**WORK ITEM:**
What lines of the data below include the word "maltophilia"? Report them by copying each.

**DATA SUPPLIED:**

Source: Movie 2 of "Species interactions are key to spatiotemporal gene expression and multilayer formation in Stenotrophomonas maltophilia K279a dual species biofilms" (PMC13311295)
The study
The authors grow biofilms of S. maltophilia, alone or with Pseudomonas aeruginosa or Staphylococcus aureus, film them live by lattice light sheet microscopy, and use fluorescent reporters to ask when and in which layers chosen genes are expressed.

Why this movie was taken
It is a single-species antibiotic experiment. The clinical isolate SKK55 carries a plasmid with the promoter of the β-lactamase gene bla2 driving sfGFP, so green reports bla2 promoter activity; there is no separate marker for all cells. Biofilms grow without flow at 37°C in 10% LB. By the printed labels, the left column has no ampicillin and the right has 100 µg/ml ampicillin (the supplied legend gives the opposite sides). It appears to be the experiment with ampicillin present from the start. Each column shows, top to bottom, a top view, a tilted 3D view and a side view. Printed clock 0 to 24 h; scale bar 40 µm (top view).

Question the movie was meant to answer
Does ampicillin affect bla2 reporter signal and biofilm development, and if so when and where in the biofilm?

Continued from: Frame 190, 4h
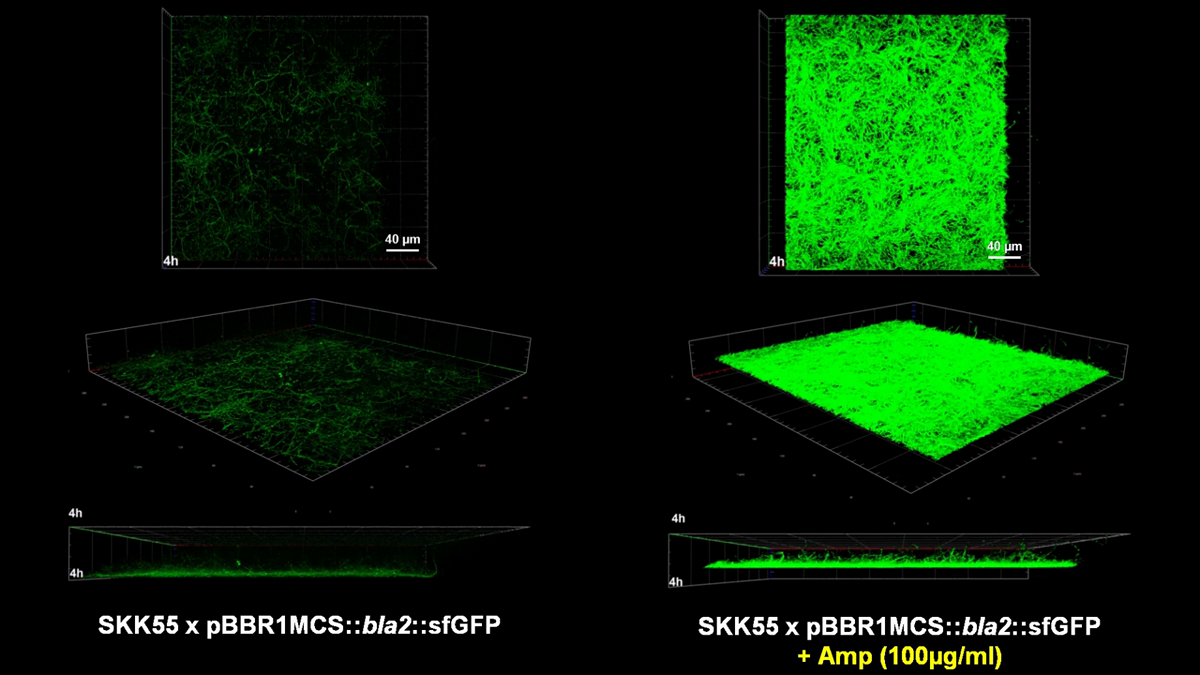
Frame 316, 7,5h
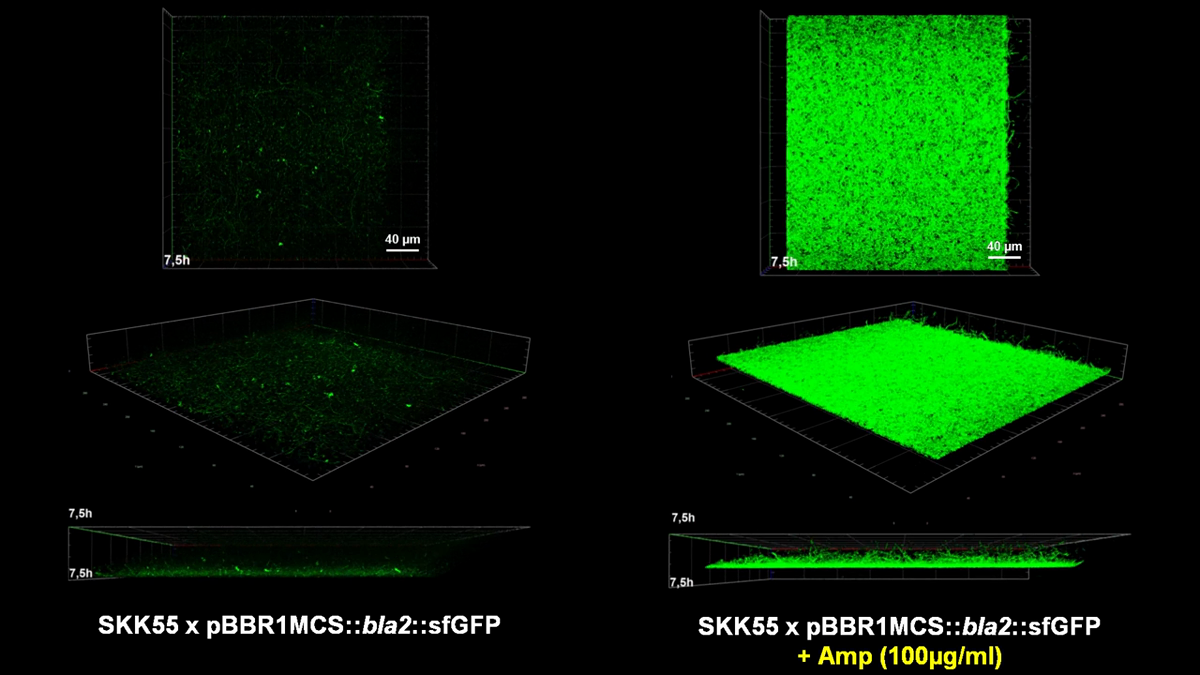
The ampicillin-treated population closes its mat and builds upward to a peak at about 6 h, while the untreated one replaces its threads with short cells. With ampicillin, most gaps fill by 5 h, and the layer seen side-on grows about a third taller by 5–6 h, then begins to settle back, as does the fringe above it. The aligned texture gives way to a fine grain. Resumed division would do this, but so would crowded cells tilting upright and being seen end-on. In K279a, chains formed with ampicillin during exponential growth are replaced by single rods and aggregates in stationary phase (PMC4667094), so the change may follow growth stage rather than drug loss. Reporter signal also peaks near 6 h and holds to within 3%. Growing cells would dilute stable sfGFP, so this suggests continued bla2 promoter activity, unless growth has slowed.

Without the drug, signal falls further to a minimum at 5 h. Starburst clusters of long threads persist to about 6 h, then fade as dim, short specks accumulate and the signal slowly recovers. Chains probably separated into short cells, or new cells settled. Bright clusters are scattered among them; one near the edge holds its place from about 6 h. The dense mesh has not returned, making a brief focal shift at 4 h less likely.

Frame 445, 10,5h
...
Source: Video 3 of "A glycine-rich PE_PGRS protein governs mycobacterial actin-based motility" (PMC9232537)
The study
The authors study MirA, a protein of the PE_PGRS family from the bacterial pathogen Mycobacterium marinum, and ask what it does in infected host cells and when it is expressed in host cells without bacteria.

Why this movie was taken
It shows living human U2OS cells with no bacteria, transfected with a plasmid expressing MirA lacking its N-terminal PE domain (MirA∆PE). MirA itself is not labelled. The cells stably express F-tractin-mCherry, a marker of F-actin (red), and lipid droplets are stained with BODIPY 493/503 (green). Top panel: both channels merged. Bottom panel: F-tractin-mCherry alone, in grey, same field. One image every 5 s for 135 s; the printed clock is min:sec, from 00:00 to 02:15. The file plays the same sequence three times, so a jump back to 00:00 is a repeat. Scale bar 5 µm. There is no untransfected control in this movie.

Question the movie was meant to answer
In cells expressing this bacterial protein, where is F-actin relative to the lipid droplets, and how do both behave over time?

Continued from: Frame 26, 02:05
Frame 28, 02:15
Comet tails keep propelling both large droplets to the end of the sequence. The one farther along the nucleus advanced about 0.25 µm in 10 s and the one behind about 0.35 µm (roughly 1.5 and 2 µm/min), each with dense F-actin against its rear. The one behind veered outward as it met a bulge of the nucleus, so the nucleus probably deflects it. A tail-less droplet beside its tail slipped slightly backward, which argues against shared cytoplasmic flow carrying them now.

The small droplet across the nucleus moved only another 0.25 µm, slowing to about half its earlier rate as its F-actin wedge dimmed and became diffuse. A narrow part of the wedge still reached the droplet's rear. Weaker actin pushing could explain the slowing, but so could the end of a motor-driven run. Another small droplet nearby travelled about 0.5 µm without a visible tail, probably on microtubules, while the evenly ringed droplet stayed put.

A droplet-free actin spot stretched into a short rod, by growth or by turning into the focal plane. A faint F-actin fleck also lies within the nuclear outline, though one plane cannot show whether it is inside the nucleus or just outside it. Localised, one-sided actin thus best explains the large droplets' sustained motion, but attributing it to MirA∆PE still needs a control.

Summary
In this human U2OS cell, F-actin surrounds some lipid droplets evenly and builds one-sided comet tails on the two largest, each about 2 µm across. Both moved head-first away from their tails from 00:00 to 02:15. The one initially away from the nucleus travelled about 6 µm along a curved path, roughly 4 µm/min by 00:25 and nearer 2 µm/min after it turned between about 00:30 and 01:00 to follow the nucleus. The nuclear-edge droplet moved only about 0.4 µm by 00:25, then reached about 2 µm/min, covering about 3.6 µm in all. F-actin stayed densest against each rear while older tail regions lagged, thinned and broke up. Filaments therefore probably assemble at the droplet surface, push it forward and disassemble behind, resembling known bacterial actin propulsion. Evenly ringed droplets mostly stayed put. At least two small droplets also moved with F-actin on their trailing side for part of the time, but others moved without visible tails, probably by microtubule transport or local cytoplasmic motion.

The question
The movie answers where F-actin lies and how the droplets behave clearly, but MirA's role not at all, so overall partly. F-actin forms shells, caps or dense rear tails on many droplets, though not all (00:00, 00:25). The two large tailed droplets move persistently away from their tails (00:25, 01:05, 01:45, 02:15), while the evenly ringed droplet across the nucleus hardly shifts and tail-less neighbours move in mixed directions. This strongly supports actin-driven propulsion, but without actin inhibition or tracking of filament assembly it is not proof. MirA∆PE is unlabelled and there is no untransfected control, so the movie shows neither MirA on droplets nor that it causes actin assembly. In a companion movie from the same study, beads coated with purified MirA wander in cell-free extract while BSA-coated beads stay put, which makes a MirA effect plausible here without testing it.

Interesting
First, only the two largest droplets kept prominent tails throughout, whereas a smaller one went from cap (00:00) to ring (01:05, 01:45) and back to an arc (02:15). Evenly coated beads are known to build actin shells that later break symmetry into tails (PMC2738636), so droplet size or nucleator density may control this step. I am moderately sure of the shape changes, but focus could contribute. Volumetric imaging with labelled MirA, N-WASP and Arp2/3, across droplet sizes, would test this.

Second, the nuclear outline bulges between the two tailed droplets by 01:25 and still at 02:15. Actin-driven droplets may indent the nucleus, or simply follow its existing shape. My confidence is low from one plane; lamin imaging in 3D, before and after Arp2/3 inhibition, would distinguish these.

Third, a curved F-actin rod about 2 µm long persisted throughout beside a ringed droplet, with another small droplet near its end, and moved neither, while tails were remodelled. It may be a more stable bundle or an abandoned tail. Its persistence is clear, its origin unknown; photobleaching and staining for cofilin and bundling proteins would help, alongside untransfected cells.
...
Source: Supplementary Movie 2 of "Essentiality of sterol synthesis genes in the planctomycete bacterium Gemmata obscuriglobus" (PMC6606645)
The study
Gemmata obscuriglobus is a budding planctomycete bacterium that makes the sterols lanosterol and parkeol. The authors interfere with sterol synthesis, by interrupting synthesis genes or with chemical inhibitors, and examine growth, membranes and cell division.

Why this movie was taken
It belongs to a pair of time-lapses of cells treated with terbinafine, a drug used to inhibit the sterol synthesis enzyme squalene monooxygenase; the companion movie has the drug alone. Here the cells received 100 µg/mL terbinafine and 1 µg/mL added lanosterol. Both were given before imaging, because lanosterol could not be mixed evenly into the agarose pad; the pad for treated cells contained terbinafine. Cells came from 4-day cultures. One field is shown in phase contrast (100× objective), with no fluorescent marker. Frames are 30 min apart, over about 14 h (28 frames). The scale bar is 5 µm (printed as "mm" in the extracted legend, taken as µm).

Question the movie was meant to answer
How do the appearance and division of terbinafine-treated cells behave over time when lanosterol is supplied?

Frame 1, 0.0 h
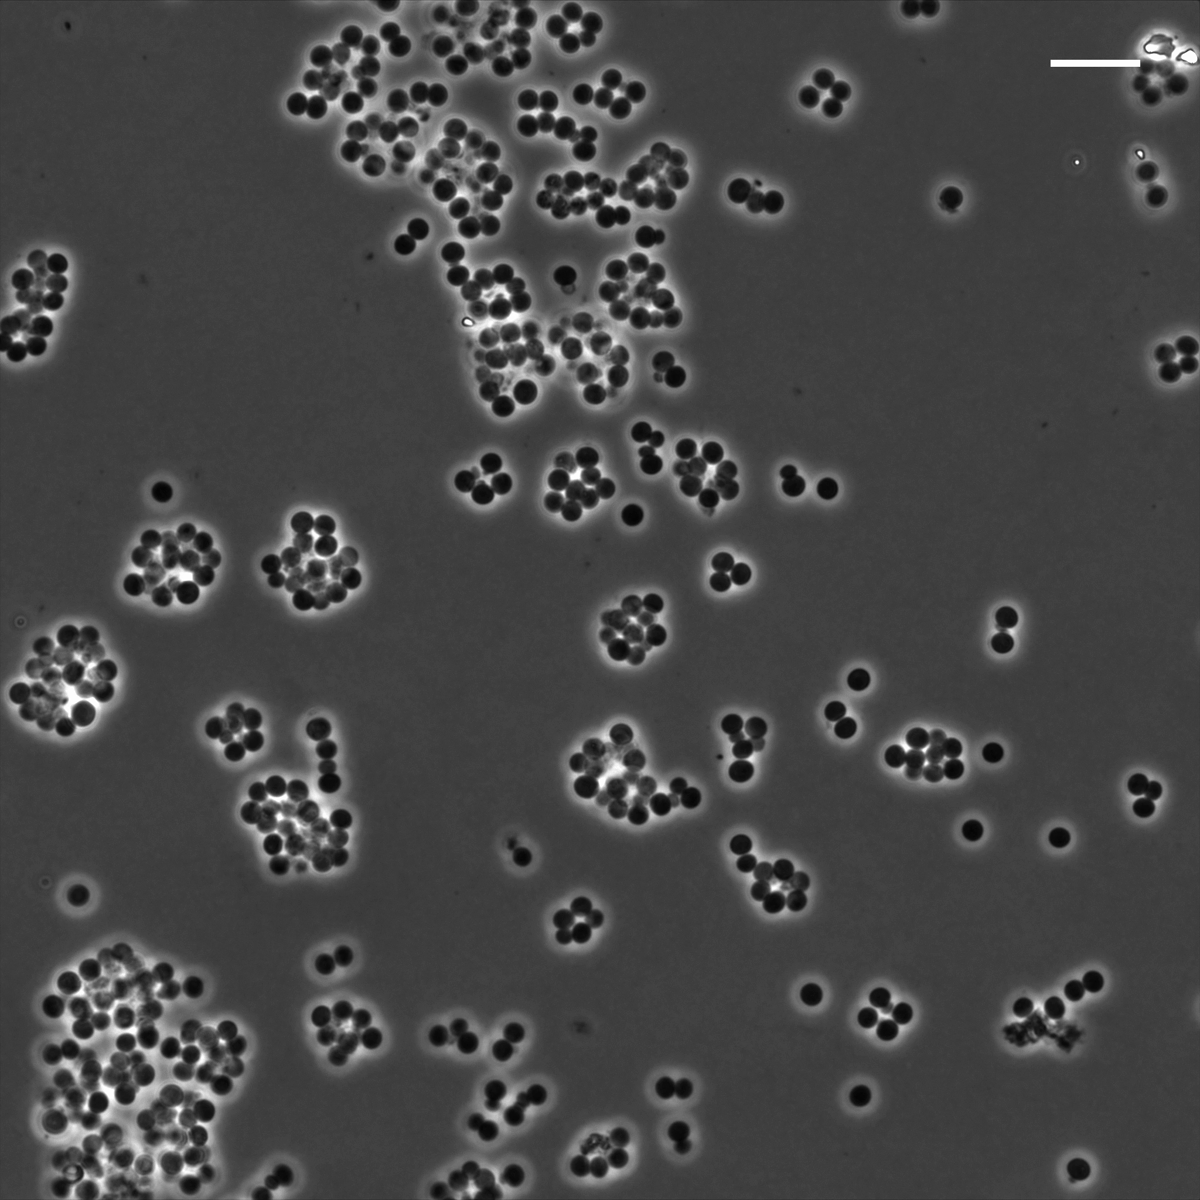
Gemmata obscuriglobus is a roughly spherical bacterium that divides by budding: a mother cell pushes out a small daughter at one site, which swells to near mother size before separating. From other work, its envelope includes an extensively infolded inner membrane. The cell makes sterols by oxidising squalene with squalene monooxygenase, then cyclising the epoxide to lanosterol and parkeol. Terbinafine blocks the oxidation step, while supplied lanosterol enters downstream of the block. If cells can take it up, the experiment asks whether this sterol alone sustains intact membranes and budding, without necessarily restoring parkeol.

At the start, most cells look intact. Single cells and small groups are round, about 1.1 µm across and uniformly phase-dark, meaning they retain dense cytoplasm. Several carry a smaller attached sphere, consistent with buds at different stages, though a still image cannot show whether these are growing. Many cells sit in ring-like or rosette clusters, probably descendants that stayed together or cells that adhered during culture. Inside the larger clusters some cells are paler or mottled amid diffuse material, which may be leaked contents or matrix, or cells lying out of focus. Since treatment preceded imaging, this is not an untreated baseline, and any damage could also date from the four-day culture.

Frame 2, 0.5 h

**FINISHED TASK:**
Source: Movie 2 of "Species interactions are key to spatiotemporal gene expression and multilayer formation in Stenotrophomonas maltophilia K279a dual species biofilms" (PMC13311295)
The authors grow biofilms of S. maltophilia, alone or with Pseudomonas aeruginosa or Staphylococcus aureus, film them live by lattice light sheet microscopy, and use fluorescent reporters to ask when and in which layers chosen genes are expressed.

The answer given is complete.